Chevrolet's ad for the 2015 Colorado has claimed the title of America's Most Toxic Car Ad — but it's only the tip of a much larger toxic iceberg.
In a decisive championship win, this bad ad won 64 percent of the vote over a rival Dodge spot, and pretty much lost whatever respect Chevy might have had from the Streetsblog audience.
And in a way, it's not much of a surprise — because it's basically a look under the hood of how all automakers manipulate their customers into buying machines that kill.
Of course, car ads alone aren't the only reason why Americans choose vehicles that are designed to kill, dominate, and protect their occupants at the expense of everyone else on the road, even when ending the megacar arms race would make everyone safer.
But U.S. automakers like Chevrolet (and its parent company, General Motors) are all too aware of the toxic, macho, and deeply autocentric world their customers live in — because they spend more than $71 million a year to create it. (And yes: that's before the roughly $35 billion they spend on ads alone.)
They know their customers live in a country where national design manuals literally mandate that roads be built to prioritize driver speed over all road users' safety, where often their best chance of survival is to shelter themselves in the biggest, most heavily armored vehicles they can afford.
They know their customers live in cities and towns where decades of bad land use and transportation policy have rendered their very ability to participate in society contingent upon access to a private automobile — particularly if they live in communities of color that have been deliberately sundered by highways.
They know their customers were raised in a toxic culture where every American resident is subjected to constant material reminders of their place in the hierarchies of white supremacy, hetero-patriarchy, and vast income inequality, and how profoundly vulnerable that makes them to being sold on a lie that promises them any kind of power — even if, at the end of the day, that power is nothing more than horsepower.
But unlike the other industries that have fallen under the scrutiny of consumer protection advocates, like tobacco companies, the primary victims of toxic car ads aren't always the consumers themselves.
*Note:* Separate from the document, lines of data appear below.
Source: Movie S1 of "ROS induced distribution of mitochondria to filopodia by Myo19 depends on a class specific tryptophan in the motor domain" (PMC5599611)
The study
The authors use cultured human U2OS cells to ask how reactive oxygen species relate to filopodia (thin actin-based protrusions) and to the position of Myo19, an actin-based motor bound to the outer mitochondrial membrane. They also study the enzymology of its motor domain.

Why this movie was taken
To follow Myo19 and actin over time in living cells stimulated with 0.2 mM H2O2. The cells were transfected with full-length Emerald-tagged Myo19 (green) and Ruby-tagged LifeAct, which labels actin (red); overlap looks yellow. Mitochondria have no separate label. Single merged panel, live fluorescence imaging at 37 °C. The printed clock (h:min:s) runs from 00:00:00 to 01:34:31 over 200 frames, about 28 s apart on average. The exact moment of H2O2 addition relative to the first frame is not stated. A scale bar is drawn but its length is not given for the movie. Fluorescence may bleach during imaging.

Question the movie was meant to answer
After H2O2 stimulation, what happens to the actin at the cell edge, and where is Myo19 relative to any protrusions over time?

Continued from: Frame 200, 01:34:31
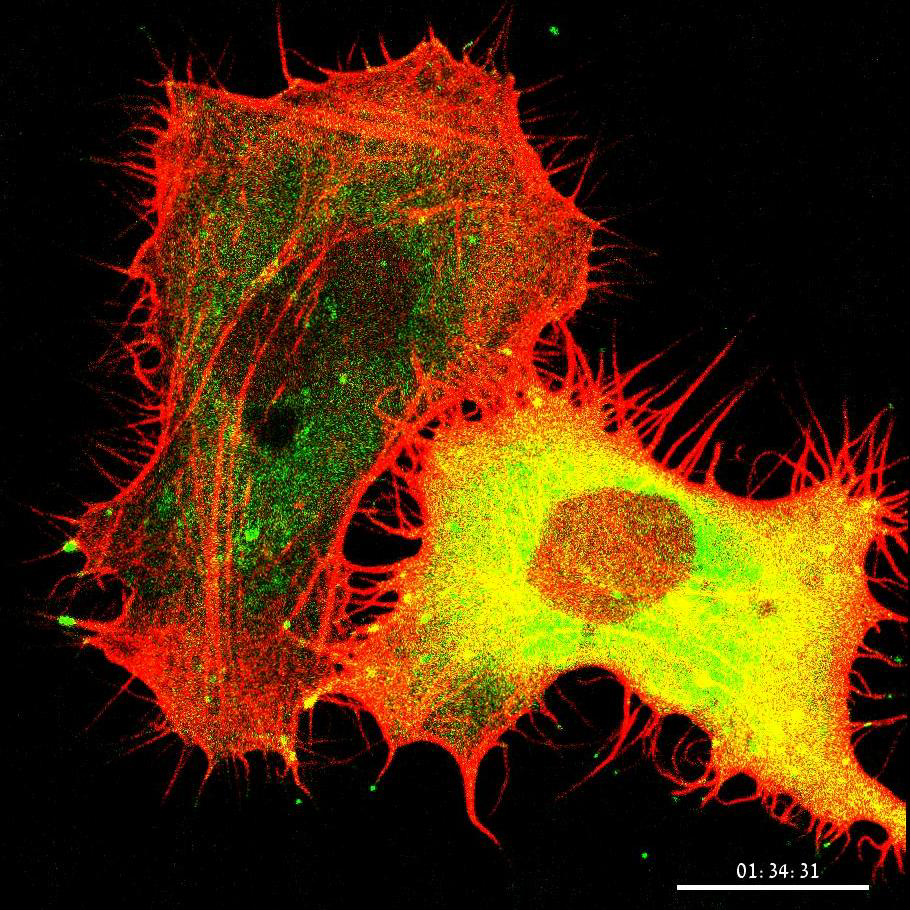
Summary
U2OS cells shape their edges by balancing flat lamellae, built from branched actin, against parallel actin bundles that form filopodia. Myo19 anchors in the outer mitochondrial membrane and walks toward barbed ends, which in filopodia face the tip.

At 00:00:00 both cells have broad actin-rich margins with few long spikes, and most Myo19 lies in the cell bodies. Until about 00:24 the right cell mainly spreads and closes gaps, while the left cell advances its upper margin and draws back its lower one. From about 00:35 actin spikes lengthen and multiply, mostly on the right cell; by 00:47 its lamella is drawing back. The left cell follows, bristling around much of its edge by 01:11. Together the flat sheets grow by about 8% to 00:47 and have lost that gain by 01:34:31, when both cells carry long spikes. Stress fibres persist in the left cell. Tip polymerisation probably builds spikes that pass the old margin; withdrawal leaves others behind.

Myo19 moves both ways. At the left cell's lower corner one patch runs to the tip of an existing actin process between about 00:19 and 00:25. A second rides out at the end of a lengthening process until about 01:00, fed by Myo19 from the cell side. Both then stall and slip slightly inward. Other spots travel inward along threads at the upper corner and along a right-cell spike. Most Myo19 stays central.

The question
The movie answers partly. The actin response is clear: broad margins at 00:00:00 and 00:23:45 give way to abundant filopodium-like protrusions at 00:47:30, 01:11:15 and 01:34:31, with some retraction fibres among them. An approximate count of long LifeAct spikes goes from about 25 to 40 in the first 36 minutes to about 100 at the end.

Myo19 sits in compact patches at or near the ends of a few protrusions, best seen at the left cell's lower corner from about 00:28 onward. Smaller spots lie along some of the right cell's outer spikes. The number of long spikes with visible Myo19 stays at roughly 8 to 15 throughout, so its share falls as spikes multiply; fading of Myo19 in the left cell, by more than half, means faint late spots could be missed. Some peripheral spots were present at the start, some were merely exposed as actin withdrew, and one bright spot drifted in from the medium. The movie does not show that these spots are mitochondria, that motor activity moved them, or, without an addition time or untreated control, that peroxide caused the changes.

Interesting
1. The left cell's corner patches gather at tips by about 00:28, before most of its filopodia appear, and the upper one moves along actin whose tip is not advancing. Myo19 localisation may depend on particular pre-existing bundles rather than on filopodium number. The order is clear; the mechanism is uncertain. Faster imaging with a mitochondrial marker and a motor-dead Myo19 would test it.

2. Small Myo19 spots run steadily inward from thread ends, for example at the left cell's upper corner from about 00:39 to 00:50. Where Myo19 settles may depend on a balance between motor stepping and retrograde actin flow, or the threads may simply shorten. The inward movement is clear; its cause is not. Tracking Myo19 against speckled actin in the same filopodia would separate these.

3. The right cell, with stronger Myo19 and LifeAct signals, becomes spiky earlier. Expression level, contact geometry or oxidative state could set the timing. Confidence is low with two cells. Many cells should be compared across expression levels, alongside a redox sensor and LifeAct-only controls.

They're the pedestrians those drivers strike in crosswalks, the cyclists they side-swipe on curbs, the children and wheelchair users they mow down because their hoods are too high to see the road right in front of them. They're the victims of the reckless behavior of drivers across all modes — recklessness which features prominently in roughly half of U.S. car ads, and which researchers say toxic ads can actually inspire behind the wheel in the real world.
At the very minimum, auto advertisers should be forbidden from depicting drivers speeding, swerving, running lights, drag racing through downtowns (yes, even if they're empty), trusting an unproven driver assistance system to protect their fellow road users, or doing anything else that they know is likely to kill in the real world. No microscopic disclaimer text. No unabashed celebrations of roadway aggression.
But here's the hard truth: until walking, biking, micromobility, transit, and using assistive devices to get around are every bit as appealing as a hulking Chevy truck, car violence will likely continue.
And that means fixing our toxic car ads is the very least we can do.